** STORED DATA **

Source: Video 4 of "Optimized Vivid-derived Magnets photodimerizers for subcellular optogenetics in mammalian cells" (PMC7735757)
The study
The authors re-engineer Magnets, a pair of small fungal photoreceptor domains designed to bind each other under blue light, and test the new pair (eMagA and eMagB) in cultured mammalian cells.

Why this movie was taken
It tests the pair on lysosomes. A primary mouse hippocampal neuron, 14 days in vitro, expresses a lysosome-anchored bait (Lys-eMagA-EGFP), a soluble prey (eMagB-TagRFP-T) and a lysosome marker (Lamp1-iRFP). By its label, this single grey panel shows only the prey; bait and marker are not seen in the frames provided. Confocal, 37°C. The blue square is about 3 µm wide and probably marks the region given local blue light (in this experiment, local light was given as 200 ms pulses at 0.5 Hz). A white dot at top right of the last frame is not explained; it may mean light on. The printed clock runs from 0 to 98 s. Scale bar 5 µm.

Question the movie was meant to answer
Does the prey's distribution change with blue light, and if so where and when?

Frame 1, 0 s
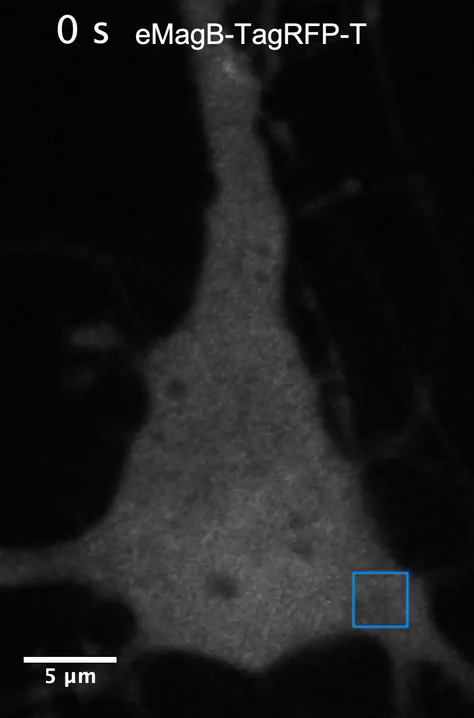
The neuron holds its soluble prey, eMagB-TagRFP-T, free in the cytosol, as expected if the Magnet pair is not binding in the dark. The prey fills the soma, the thick dendrite leaving it and the thinner processes at its base with an almost even, finely grained signal, and no set of bright rings or spots marks out lysosomes. A small brighter patch high in the thick dendrite is unexplained. A few round dark spots in the soma are places the prey cannot enter, probably organelles or vacuoles; the largest could instead be a nucleolus, since no nuclear border is clear.

The bait, not shown here, sits on the cytosolic face of lysosomes, the acidic degradative organelles that neurons keep in the soma and also carry along microtubules into dendrites. Each Magnet derives from Vivid, whose flavin forms a bond with a cysteine under blue light; the resulting shape change lets eMagA and eMagB pair, and the bond decays in the dark. Light should therefore make lysosomes capture prey that diffuses past.

The boxed region lies where a basal process leaves the soma, and prey there is still diffuse. The test is whether capture begins there, stays local, and reverses.

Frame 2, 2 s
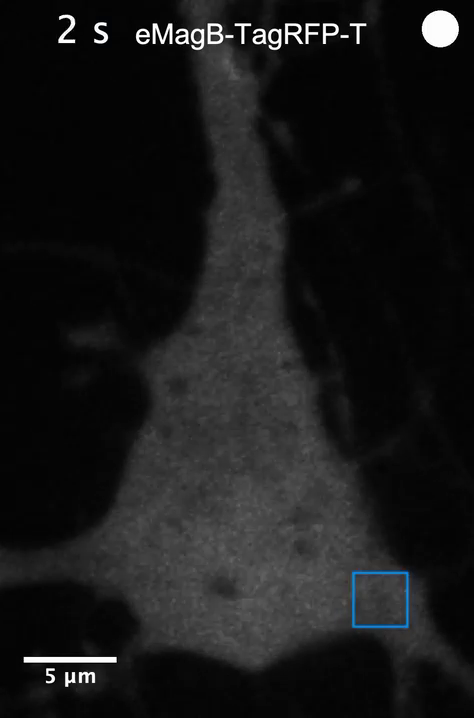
Light has probably just come on, since the white dot now appears, but the neuron's prey is still free: eMagB-TagRFP-T remains almost even through soma and dendrites, and no ring or spot stands out in the boxed process base. At most a pulse or so has been given. A protein of this size should cross 3 µm in well under a second, so delivery of prey is unlikely to be the limit. More likely, too few pairs have formed to show above the cytosolic pool.

Prey activated in the box can also diffuse away, whereas lit bait stays on its lysosome, so any local capture should depend mainly on the bait. The prey signal is slightly dimmer across the whole cell, which fits bleaching or a focus change better than capture.

The largest prey-free spot holds its place, while a smaller one beside it looks rounder and sharper, perhaps an organelle moving or a slight focus shift.

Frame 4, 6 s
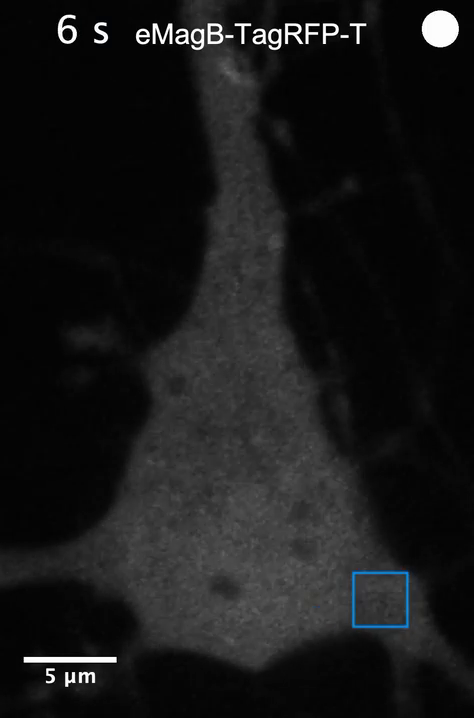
The neuron's prey is still essentially free about 4 s after the light-on dot appeared. eMagB-TagRFP-T fills the soma and dendrites almost evenly, and no bright ring or spot has formed in the boxed process base. Only two or three pulses have been given, so captured prey may still be too scarce to show over the free pool, or few bait-bearing lysosomes may lie in this plane.

Prey in the box is dimmer than at 0 s, but only because the whole cell has dimmed by about 13%. Relative to the soma the box is unchanged, so prey is neither gathered there nor lost. Dimming shared by the soma and dendrite fits loss of fluorescence during imaging.

High in the thick dendrite, the earlier bright patch now looks like an arc around a darker centre, and a small brighter spot appears at the dendrite's edge nearer the soma. Both lie at least 20 µm from the box. They could be early capture by stray light, but a moving organelle or focus shift is equally possible, and without the lysosome marker I would not call it capture.

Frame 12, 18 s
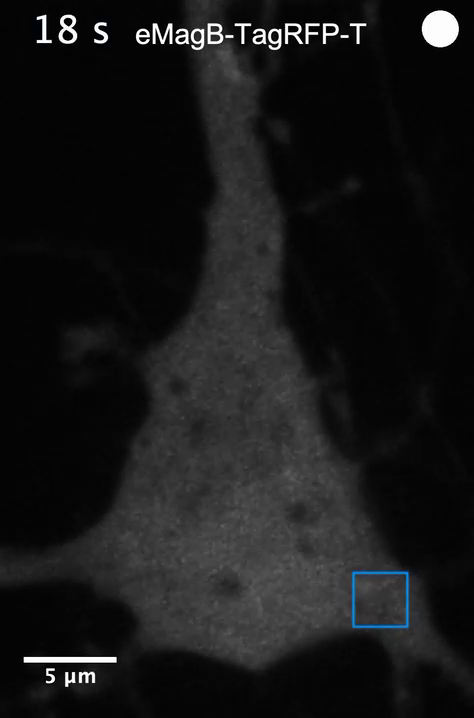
The neuron holds most of its prey free some 16 s after the light-on dot appeared, or about eight pulses, but a small store is beginning to build in the lit process base. In the soma-facing corner of the box eMagB-TagRFP-T rises gradually, first detectable at 10 to 12 s and about a tenth of the cytosolic level above its start by 14 to 18 s, while the far side of the box does not change. This is probably the first capture on a lit lysosome, though it is faint and no ring or compact spot is yet resolved. With diffusion this fast, a slow start would point to few activated pairs or few bait-bearing lysosomes in this plane.

Outside the box little accumulates. The spot at the dendrite's edge has gone and the arc higher up has faded to a weak patch, which weakens the idea of stray-light capture there. A brighter speck in the soma at 16 s has partly faded by 18 s.

Some small prey-free spots shift and sharpen, and one in the upper soma, barely visible at 0 s, is now about 1.5 µm wide. It could be an organelle entering the focal plane or one that is enlarging.

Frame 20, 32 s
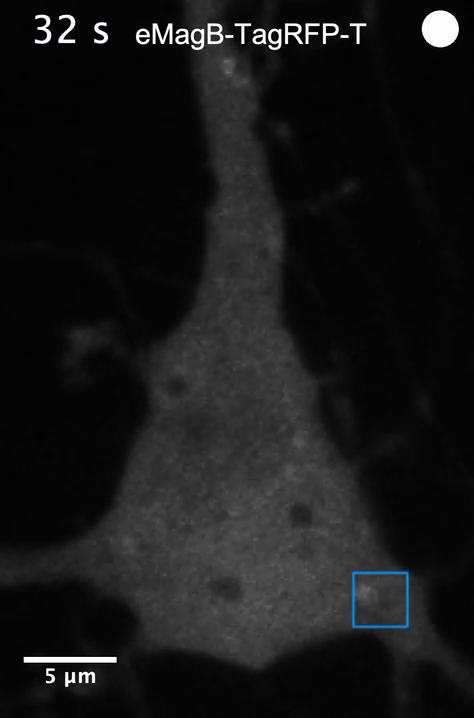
The lit process base now shows the best candidate yet for prey capture on a lysosome. eMagB-TagRFP-T forms a compact spot, just under 1 µm wide, on the soma-facing side of the box, where the faint store lay earlier. That store had strengthened by 20 to 24 s and weakened at 28 to 30 s, and the spot stands out at 32 s, about 15 pulses in. A step after a dip fits a lysosome already holding prey that moved back into focus, on top of slow pair formation. It is a slow start: in this study's ER experiment in a HeLa cell, the same prey rises in a similar box in the first lit frame and reaches half its final level in about 12 s.

The box is not unique, however. Prey has also gathered along the soma's edge, about 10 µm away, as much as in the box on average since 20 s, and flickers high in the thick dendrite, about 30 µm away, without a lasting gain. Scattered light reaching bait along the soma edge, or a local focus change, could explain the patch there. Most prey remains free, and persistence of the boxed spot is the next test.

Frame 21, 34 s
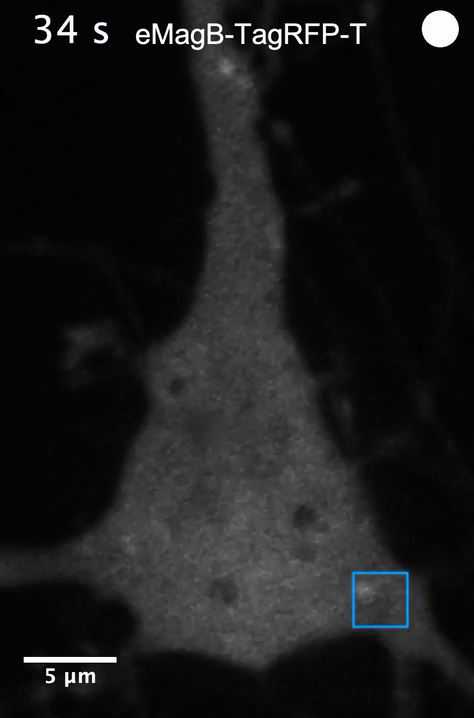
The boxed spot passes a first, short test: eMagB-TagRFP-T is still concentrated on the soma-facing side of the lit process base 2 s later, at almost the same place. The whole cell, including the dendrite, is about 14% brighter in this frame than before, so the spot's stronger look is not new capture; relative to free prey it is as concentrated as at 32 s. Freely diffusing prey would disperse from a patch this small in well under a second, so something is probably holding it. Capture by bait on a lysosome fits, and because Magnet pairs outlast the 2 s gap between pulses, prey could stay bound from one pulse to the next. A single further frame is still thin evidence, and the bulk of the prey remains free.

The patch along the soma's edge is weaker than at 30 s, while prey high in the dendrite stays visible, so accumulation is still not unique to the box.

A second prey-free spot has become clearer beside the smaller one in the soma, again suggesting organelle movement or a slight focus shift.

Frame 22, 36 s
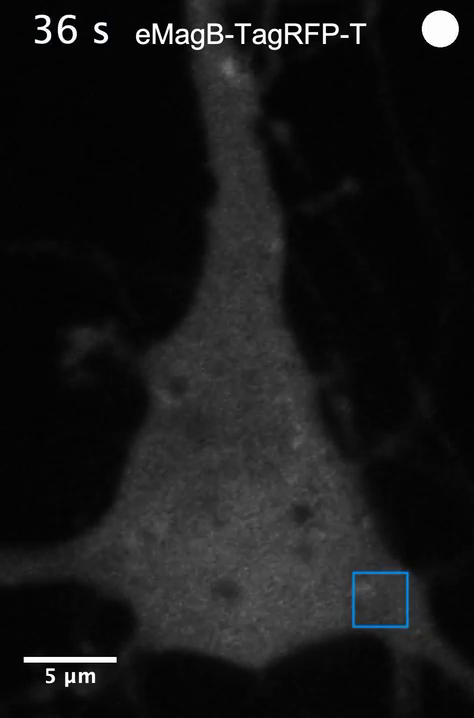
The neuron loses about half of the excess prey in the lit process base while the light-on dot is still showing, but not all of it. eMagB-TagRFP-T there drops to a fainter smear in nearly the same place, which still stands above its level before capture. The whole cell also returns from its brief brightening at 34 s, dimming by about 12%, so the spot's fall looks larger than it is. Unbinding is an unlikely cause of the rest: in this study's ER experiment, captured prey takes about 10 s in the dark to fall by half, and pulses are presumably continuing here. More likely, a lysosome carrying captured prey slid partly out of the thin confocal plane.

Prey stays concentrated high in the dendrite, and small patches brighten along the soma's edge about 10 µm from the box, and beside the upper prey-free spot. The lower prey-free spot of the soma pair stays faint, which fits organelles moving or a focus shift. Most prey is still free, and box-restricted capture is not yet shown.

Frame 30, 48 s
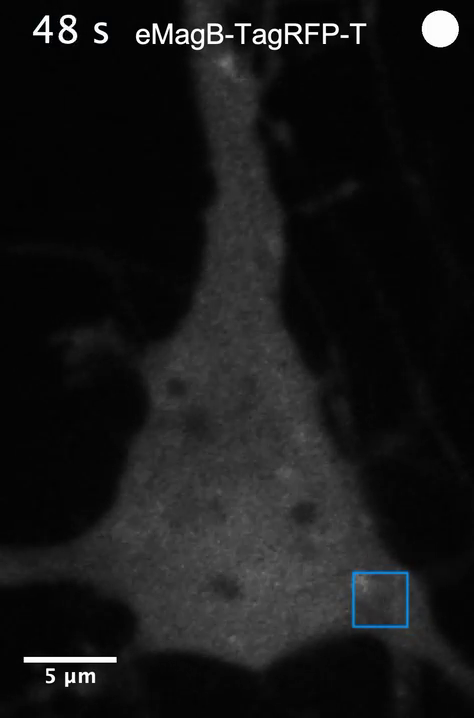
The lit process base keeps a small, fluctuating concentration of eMagB-TagRFP-T. Prey there recovers by 38 s, weakens at 40 s, and from 42 to 48 s stays as a patch in the soma-facing corner of the box, a fraction of a micrometre from the earlier spot. It never falls back to the level before capture. Free prey could not hold such a patch, so this supports capture on one or a few bait-bearing lysosomes that jostle in and out of focus. The rest of the box does not brighten, as expected if few lysosomes lie there in this plane.

Prey high in the dendrite also stays visible, shifting between spot and arc without a lasting gain. Along the soma's edge the patch fluctuates but remains throughout, on average about as far above its starting level as the boxed patch is. Accumulation is therefore not confined to the box: bait there may be catching scattered light, or organelles and depth may make the cytosol uneven. Most prey remains free after roughly 23 pulses.

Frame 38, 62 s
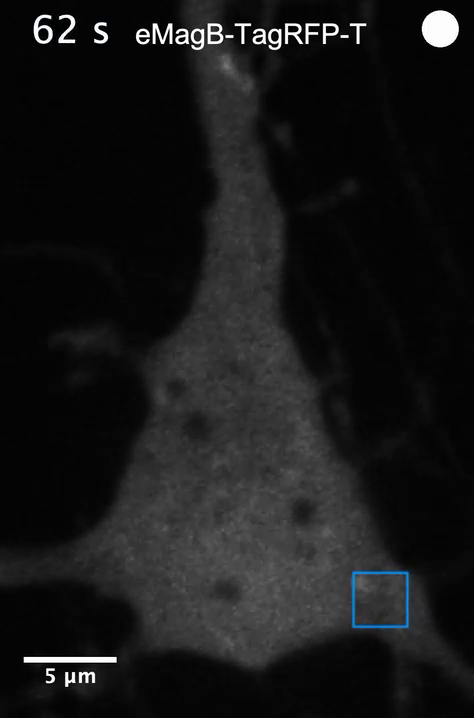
The lit process base keeps its small concentration of prey but adds little to it. eMagB-TagRFP-T stays in the soma-facing corner of the box throughout, varying in strength and slightly weaker and more diffuse at 62 s. Diffusion would erase a free patch, so the prey is probably bound, most simply to one or a few lysosomes whose lit bait captures and loses prey at similar rates, or is nearly full. Without the marker, this remains inference. Most prey is still free after about 30 pulses.

High in the dendrite, prey still concentrates and extends as a short arc by 62 s. A patch was already there at 0 s, so part of it may not depend on light. Prey along the soma's edge brightens repeatedly in the same zone from 50 to 60 s, then weakens. Capture confined to the box is still unproven.

In the upper soma, the prey-free body that has been deepening since the first seconds darkens further at 50 s and is about 2 µm wide, and a new one appears nearby at 60 to 62 s. They may be vacuoles swelling or organelles rising into the focal plane.

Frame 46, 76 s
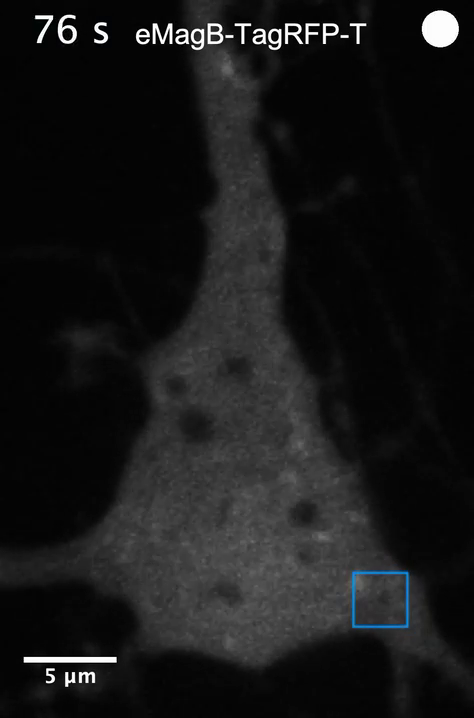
The lit process base holds its small store of prey without visibly enlarging it. eMagB-TagRFP-T stays in the soma-facing corner of the box, varying in strength and lying closer to the corner itself at 72 and 76 s. Its place has changed by no more than about 0.5 µm since 44 s, so the prey is probably still tethered, perhaps to a lysosome jostling through the focal plane. After roughly 37 pulses most prey remains free, as expected if the lit bait is scarce.

Outside the box, small prey spots recur along the same side of the soma, clearest at 66 and 76 s. One lies beside a prey-free spot only about 4 to 5 µm from the box. Lysosomes could have been lit by scattered light, or lit in the box and then moved, but I cannot follow any spot out of it. Prey high in the dendrite also persists, shrinking from an arc to a spot.

Two prey-free bodies in the upper soma keep getting darker, the newer one widening from about 1.1 to 1.9 µm. Other prey-free spots nearby do not change, so a shift of the whole cell through focus is unlikely; the bodies themselves are swelling or moving into the plane. Capture restricted to the box remains unproven.

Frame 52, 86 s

** HOW TO COMPLETE THIS TASK **
Go through the lines above and count those with "smaller"; report only the number.

** OUTPUT FOR THIS TASK **
2